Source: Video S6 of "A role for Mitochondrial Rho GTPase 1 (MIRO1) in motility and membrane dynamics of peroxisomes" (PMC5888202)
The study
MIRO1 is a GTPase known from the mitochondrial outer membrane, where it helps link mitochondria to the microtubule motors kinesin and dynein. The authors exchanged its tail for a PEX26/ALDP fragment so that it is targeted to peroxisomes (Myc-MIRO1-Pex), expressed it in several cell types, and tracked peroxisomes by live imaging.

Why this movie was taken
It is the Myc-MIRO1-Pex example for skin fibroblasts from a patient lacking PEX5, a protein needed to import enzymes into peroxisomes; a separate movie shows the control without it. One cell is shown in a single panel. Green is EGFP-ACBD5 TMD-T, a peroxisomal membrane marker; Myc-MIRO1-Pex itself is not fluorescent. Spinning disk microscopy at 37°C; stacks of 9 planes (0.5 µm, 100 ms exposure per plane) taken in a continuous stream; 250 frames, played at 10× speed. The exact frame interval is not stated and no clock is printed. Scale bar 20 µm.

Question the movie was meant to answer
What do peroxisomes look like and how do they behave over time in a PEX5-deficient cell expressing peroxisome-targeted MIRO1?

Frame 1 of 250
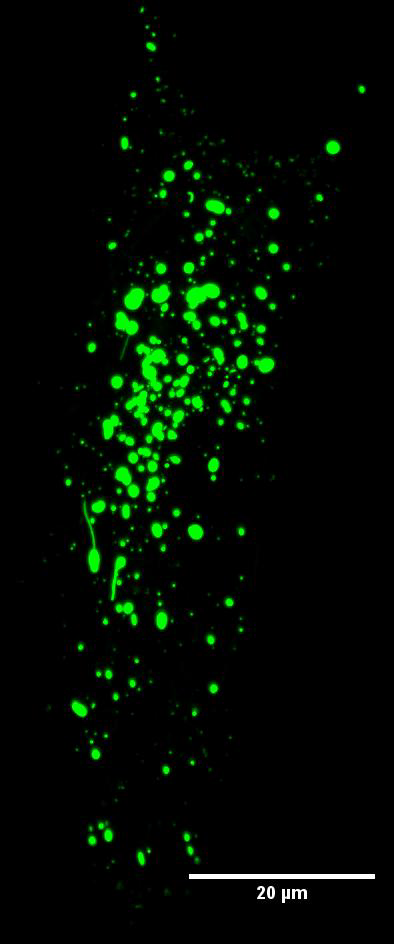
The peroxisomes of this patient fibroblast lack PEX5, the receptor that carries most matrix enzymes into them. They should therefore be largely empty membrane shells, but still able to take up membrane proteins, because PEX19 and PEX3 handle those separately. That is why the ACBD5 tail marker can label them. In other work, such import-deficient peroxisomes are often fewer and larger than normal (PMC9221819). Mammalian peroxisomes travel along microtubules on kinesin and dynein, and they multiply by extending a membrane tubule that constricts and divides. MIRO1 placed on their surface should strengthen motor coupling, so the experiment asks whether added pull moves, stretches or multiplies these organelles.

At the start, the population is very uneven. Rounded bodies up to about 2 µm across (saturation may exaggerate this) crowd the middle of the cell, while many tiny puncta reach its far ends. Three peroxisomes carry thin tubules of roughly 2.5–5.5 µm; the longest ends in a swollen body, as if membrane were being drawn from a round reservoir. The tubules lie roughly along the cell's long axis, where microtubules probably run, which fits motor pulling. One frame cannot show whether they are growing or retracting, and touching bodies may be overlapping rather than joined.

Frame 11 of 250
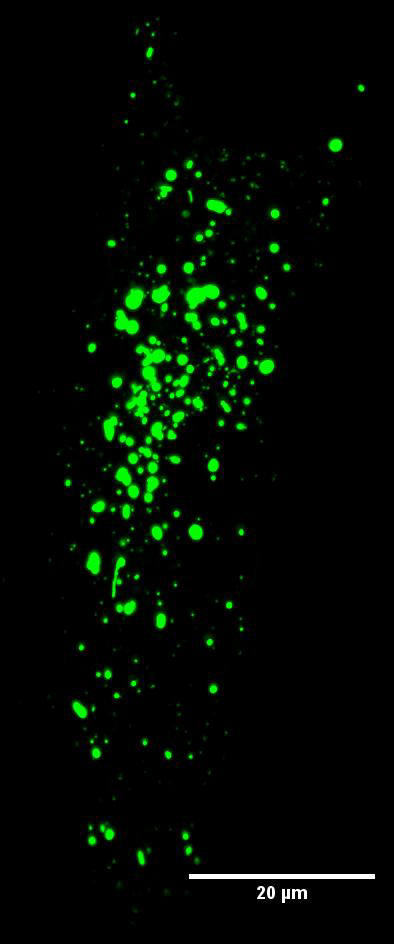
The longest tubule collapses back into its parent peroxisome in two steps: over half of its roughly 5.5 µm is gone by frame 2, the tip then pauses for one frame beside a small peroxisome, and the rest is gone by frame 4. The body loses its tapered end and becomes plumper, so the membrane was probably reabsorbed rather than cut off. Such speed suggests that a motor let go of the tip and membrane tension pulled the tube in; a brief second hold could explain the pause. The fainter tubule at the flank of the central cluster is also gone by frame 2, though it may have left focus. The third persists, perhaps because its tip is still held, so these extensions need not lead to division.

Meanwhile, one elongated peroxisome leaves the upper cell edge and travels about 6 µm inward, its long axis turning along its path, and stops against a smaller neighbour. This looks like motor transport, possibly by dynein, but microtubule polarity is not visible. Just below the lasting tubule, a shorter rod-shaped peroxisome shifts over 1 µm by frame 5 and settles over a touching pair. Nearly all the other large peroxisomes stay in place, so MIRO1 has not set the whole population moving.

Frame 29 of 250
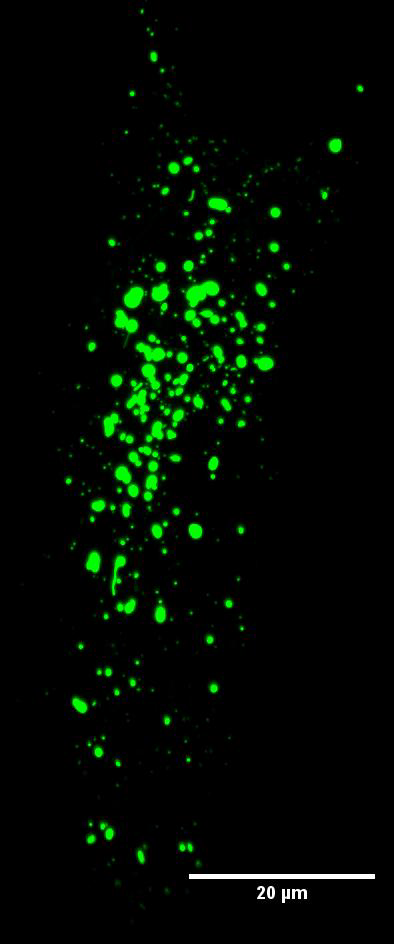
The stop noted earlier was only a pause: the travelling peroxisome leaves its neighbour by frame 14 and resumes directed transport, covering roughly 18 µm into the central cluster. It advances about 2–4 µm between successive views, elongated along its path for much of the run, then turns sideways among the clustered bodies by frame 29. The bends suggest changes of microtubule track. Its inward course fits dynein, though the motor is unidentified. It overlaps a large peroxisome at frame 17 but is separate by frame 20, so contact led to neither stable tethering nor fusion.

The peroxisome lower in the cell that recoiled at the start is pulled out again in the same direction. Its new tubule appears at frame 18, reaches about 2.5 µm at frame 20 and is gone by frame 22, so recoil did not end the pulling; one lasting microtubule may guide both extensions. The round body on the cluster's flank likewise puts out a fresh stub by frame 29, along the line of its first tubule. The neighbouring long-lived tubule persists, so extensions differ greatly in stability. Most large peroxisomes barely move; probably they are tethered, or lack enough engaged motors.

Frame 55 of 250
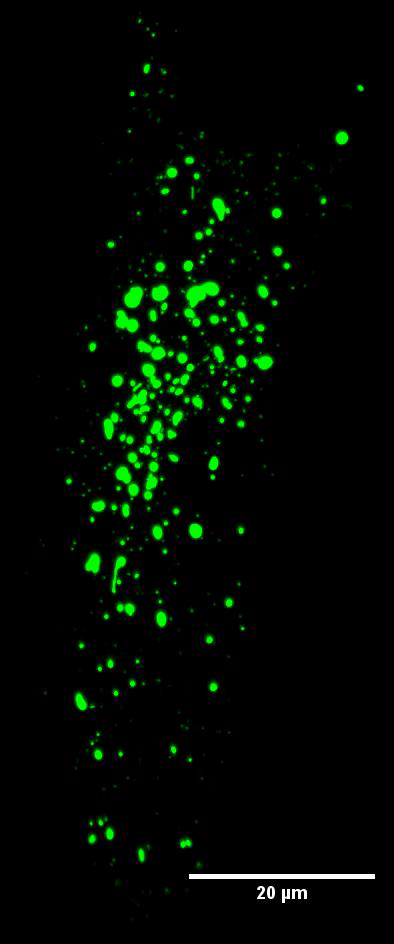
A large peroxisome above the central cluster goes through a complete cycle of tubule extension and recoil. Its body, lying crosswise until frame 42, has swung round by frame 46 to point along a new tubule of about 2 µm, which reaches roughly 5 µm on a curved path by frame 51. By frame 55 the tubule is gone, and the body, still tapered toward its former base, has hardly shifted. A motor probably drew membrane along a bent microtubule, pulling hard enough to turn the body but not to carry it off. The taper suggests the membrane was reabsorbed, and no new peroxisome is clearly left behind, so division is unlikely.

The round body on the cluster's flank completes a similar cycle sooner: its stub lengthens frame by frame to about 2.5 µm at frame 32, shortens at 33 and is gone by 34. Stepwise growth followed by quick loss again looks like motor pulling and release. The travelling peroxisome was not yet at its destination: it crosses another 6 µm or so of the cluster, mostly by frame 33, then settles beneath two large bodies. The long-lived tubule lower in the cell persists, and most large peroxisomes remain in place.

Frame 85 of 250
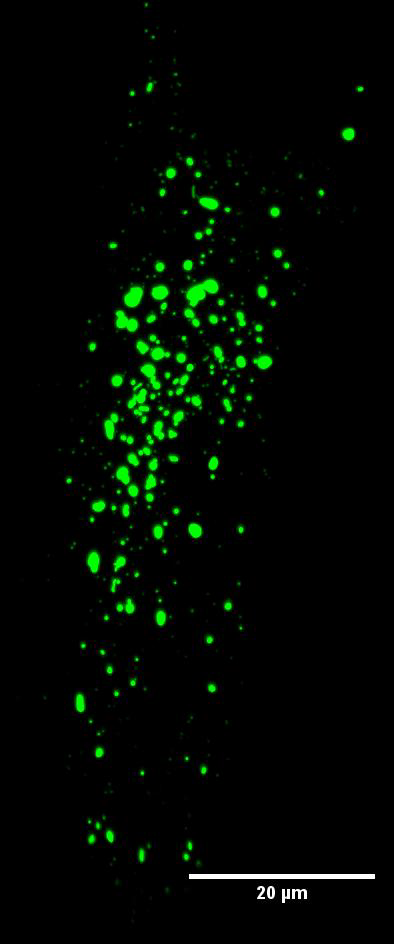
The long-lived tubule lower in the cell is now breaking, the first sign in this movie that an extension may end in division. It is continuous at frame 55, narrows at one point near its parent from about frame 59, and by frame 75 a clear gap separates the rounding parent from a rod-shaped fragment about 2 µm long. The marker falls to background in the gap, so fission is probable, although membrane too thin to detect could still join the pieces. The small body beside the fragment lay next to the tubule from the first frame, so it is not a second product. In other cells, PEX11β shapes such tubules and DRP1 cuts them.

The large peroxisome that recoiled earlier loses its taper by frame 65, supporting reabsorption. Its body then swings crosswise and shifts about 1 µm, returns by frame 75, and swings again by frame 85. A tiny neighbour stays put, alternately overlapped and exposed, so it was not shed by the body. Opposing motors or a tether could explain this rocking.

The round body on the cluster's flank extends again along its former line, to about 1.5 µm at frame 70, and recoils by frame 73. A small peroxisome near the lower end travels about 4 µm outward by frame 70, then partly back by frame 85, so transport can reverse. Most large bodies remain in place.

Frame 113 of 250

==============================

* **About this task**
Once you find the line with "MIRO1 is a GTPase" above, print it and every line after it up to and including the line with "Question the movie was meant to answer", exactly as written and nothing else.

* **Exercise answer**
MIRO1 is a GTPase known from the mitochondrial outer membrane, where it helps link mitochondria to the microtubule motors kinesin and dynein. The authors exchanged its tail for a PEX26/ALDP fragment so that it is targeted to peroxisomes (Myc-MIRO1-Pex), expressed it in several cell types, and tracked peroxisomes by live imaging.

Why this movie was taken
It is the Myc-MIRO1-Pex example for skin fibroblasts from a patient lacking PEX5, a protein needed to import enzymes into peroxisomes; a separate movie shows the control without it. One cell is shown in a single panel. Green is EGFP-ACBD5 TMD-T, a peroxisomal membrane marker; Myc-MIRO1-Pex itself is not fluorescent. Spinning disk microscopy at 37°C; stacks of 9 planes (0.5 µm, 100 ms exposure per plane) taken in a continuous stream; 250 frames, played at 10× speed. The exact frame interval is not stated and no clock is printed. Scale bar 20 µm.

Question the movie was meant to answer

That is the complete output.